[Start of section]

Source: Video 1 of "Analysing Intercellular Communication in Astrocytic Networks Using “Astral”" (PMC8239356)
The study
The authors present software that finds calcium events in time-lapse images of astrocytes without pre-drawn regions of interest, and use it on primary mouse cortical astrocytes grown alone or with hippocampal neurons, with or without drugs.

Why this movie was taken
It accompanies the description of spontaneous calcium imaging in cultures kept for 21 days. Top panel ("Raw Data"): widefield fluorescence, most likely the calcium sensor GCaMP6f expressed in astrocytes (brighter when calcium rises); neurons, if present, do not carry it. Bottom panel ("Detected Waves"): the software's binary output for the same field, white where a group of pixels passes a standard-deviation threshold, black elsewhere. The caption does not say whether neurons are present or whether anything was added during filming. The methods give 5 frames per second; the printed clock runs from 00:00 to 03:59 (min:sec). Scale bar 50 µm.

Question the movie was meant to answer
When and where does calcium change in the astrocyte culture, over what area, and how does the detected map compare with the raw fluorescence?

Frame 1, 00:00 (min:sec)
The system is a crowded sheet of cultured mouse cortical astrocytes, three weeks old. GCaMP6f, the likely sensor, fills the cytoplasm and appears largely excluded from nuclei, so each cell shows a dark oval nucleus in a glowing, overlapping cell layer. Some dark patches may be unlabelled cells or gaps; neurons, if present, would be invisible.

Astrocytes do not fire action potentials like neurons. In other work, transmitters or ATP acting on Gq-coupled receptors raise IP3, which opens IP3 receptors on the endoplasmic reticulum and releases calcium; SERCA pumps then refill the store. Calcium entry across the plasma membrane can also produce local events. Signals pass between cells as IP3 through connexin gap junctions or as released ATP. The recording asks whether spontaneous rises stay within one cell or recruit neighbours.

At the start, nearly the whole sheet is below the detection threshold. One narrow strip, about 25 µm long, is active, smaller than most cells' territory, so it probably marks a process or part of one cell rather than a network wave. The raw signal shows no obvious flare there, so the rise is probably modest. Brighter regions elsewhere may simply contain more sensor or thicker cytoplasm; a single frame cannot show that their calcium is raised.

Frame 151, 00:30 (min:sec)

[End of section]

The answer is to be the complete listing, transcribed exactly.

ANSWER TO THIS PROBLEM:
Source: Video 1 of "Analysing Intercellular Communication in Astrocytic Networks Using “Astral”" (PMC8239356)
The study
The authors present software that finds calcium events in time-lapse images of astrocytes without pre-drawn regions of interest, and use it on primary mouse cortical astrocytes grown alone or with hippocampal neurons, with or without drugs.

Why this movie was taken
It accompanies the description of spontaneous calcium imaging in cultures kept for 21 days. Top panel ("Raw Data"): widefield fluorescence, most likely the calcium sensor GCaMP6f expressed in astrocytes (brighter when calcium rises); neurons, if present, do not carry it. Bottom panel ("Detected Waves"): the software's binary output for the same field, white where a group of pixels passes a standard-deviation threshold, black elsewhere. The caption does not say whether neurons are present or whether anything was added during filming. The methods give 5 frames per second; the printed clock runs from 00:00 to 03:59 (min:sec). Scale bar 50 µm.

Question the movie was meant to answer
When and where does calcium change in the astrocyte culture, over what area, and how does the detected map compare with the raw fluorescence?

Frame 1, 00:00 (min:sec)
The system is a crowded sheet of cultured mouse cortical astrocytes, three weeks old. GCaMP6f, the likely sensor, fills the cytoplasm and appears largely excluded from nuclei, so each cell shows a dark oval nucleus in a glowing, overlapping cell layer. Some dark patches may be unlabelled cells or gaps; neurons, if present, would be invisible.

Astrocytes do not fire action potentials like neurons. In other work, transmitters or ATP acting on Gq-coupled receptors raise IP3, which opens IP3 receptors on the endoplasmic reticulum and releases calcium; SERCA pumps then refill the store. Calcium entry across the plasma membrane can also produce local events. Signals pass between cells as IP3 through connexin gap junctions or as released ATP. The recording asks whether spontaneous rises stay within one cell or recruit neighbours.

At the start, nearly the whole sheet is below the detection threshold. One narrow strip, about 25 µm long, is active, smaller than most cells' territory, so it probably marks a process or part of one cell rather than a network wave. The raw signal shows no obvious flare there, so the rise is probably modest. Brighter regions elsewhere may simply contain more sensor or thicker cytoplasm; a single frame cannot show that their calcium is raised.

Frame 151, 00:30 (min:sec)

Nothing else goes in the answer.